A major bottleneck in the manufacture of recombinant therapeutic proteins is the time and effort needed for the generation of stable, high-producing mammalian cell lines. Conventional gene transfer methods for stable cell line generation rely on random transgene integration, resulting in unpredictable and highly variable levels of expression of the transgene in individual clones [1,2]. As a consequence, a large number of stably transfected cells must be analyzed to recover a few high-producing clones. Recently, we described the use of a PiggyBac (PB) transposon for the generation of high-producing mammalian cell lines [3]. The PB dual vector system consists of 1) a donor vector carrying an artificial transposon with a mammalian expression cassette for the recombinant transgene and puromycin selection marker and 2) a helper vector driving transient expression of the PB transposase (PBase). PB transposition mediates stable transgene integration via a “cut and paste” mechanism in which the PBase excises the artificial transposon sequence from the plasmid and catalyzes its insertion into the host cell genome. A main advantages of the PB system over conventional passive integration are an improved efficiency of transgene integration resulting in a more integration events and more stable clones. Furthermore, PB favors transgene integration into actively transcribed regions of the host genome [4]. The PB transposon has a high cargo capacity of up to 14 Kb and transposition results in the stable genomic integration of well-defined sequences, thus reducing the probability of integration of truncated, non-functional transgenes [5]. Finally, recent reports have demonstrated the feasibility of using the PB system to obtain persistent expression of multiple genes carried either on a single or on distinct donor vectors [6].

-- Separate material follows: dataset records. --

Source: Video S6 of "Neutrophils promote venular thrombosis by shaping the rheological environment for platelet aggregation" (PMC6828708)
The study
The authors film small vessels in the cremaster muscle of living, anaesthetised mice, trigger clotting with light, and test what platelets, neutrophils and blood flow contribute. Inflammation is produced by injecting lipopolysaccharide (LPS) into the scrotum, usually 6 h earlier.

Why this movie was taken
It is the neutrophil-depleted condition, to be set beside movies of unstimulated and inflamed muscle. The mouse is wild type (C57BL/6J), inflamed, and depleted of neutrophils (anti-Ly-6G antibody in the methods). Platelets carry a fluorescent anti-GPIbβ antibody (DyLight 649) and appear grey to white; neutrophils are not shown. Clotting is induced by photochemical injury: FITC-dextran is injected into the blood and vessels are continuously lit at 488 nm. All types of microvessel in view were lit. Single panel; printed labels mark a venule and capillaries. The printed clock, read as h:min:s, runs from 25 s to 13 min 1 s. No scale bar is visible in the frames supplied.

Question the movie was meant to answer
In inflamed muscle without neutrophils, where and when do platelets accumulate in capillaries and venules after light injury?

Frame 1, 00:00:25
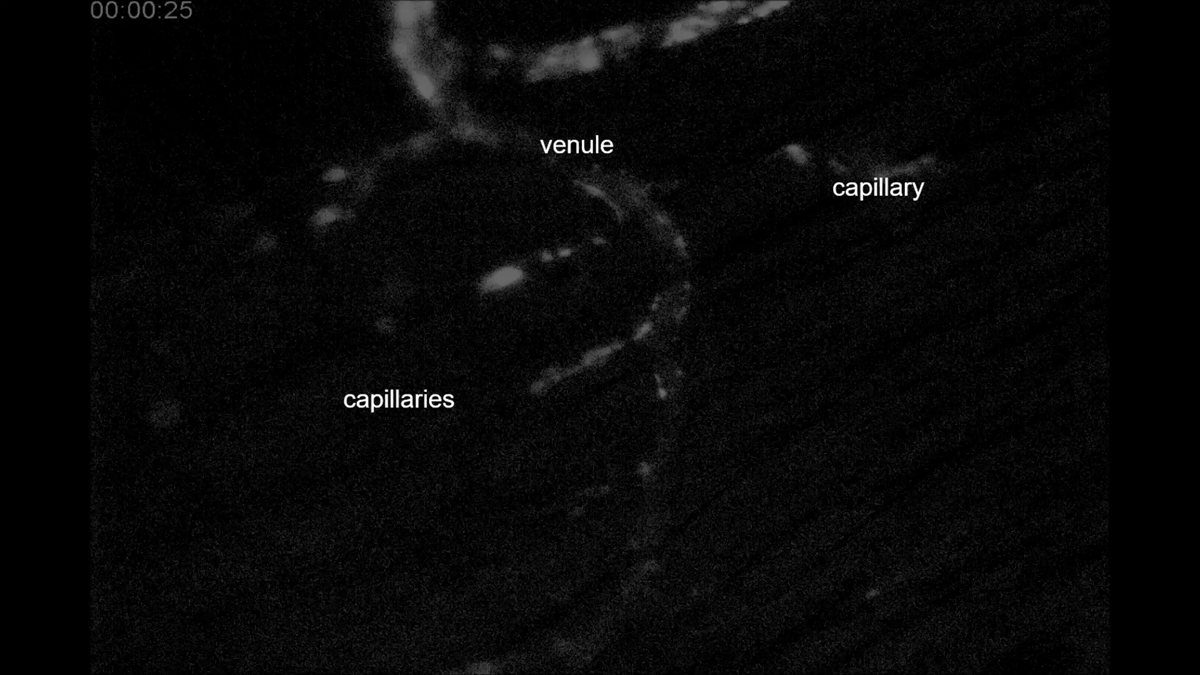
Capillaries run between the cremaster muscle fibres and drain into venules, and platelets normally pass through both without sticking because intact endothelium restrains them by releasing nitric oxide and prostacyclin. LPS has inflamed this muscle, which in other work makes endothelium more adhesive and procoagulant. Light absorbed by FITC-dextran in the plasma generates reactive oxygen species that injure the vessel lining, probably exposing or releasing adhesive ligands such as von Willebrand factor, which platelets bind through the GPIb complex. The antibody labels that complex's β subunit, so signal reports where platelets are, not whether they are activated or whether fibrin has formed. With neutrophils depleted, the movie asks where platelets still accumulate without them.

At 25 s the labelled venule is open to platelets and not filled by them: single platelets and short streaks, probably cells moving during the exposure, dot its faint curved course. Some side capillaries already hold more, with one compact, bright cluster and a beaded row leading toward the venule, and a nearly continuous file in the branch below. The larger unlabelled vessels upstream or downstream of the curve carry dense platelet signal. One frame cannot separate arrested platelets from passing ones, so persistence is the test of early capillary clotting.

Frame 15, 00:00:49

We initially determined the efficiency of the PB system in the generation of stable lines using suspension adapted mammalian cells. CHO and HEK 293 cells were co-transfected with an eGFP-bearing donor plasmid along with the PB helper plasmid. The cells were then grown in the absence of puromycin, and the percentage of GFP-expressing cells in each culture was determined by flow cytometry on a daily basis. By 21 days post-transfection, the remaining GFP-positive cells were assumed to be recombinant. Compared to conventional transfection of plasmid DNA, PB transposition resulted in an improvement in the efficiency of stable cell line generation up to 20-fold for both CHO and HEK 293 cells (Figure 1A).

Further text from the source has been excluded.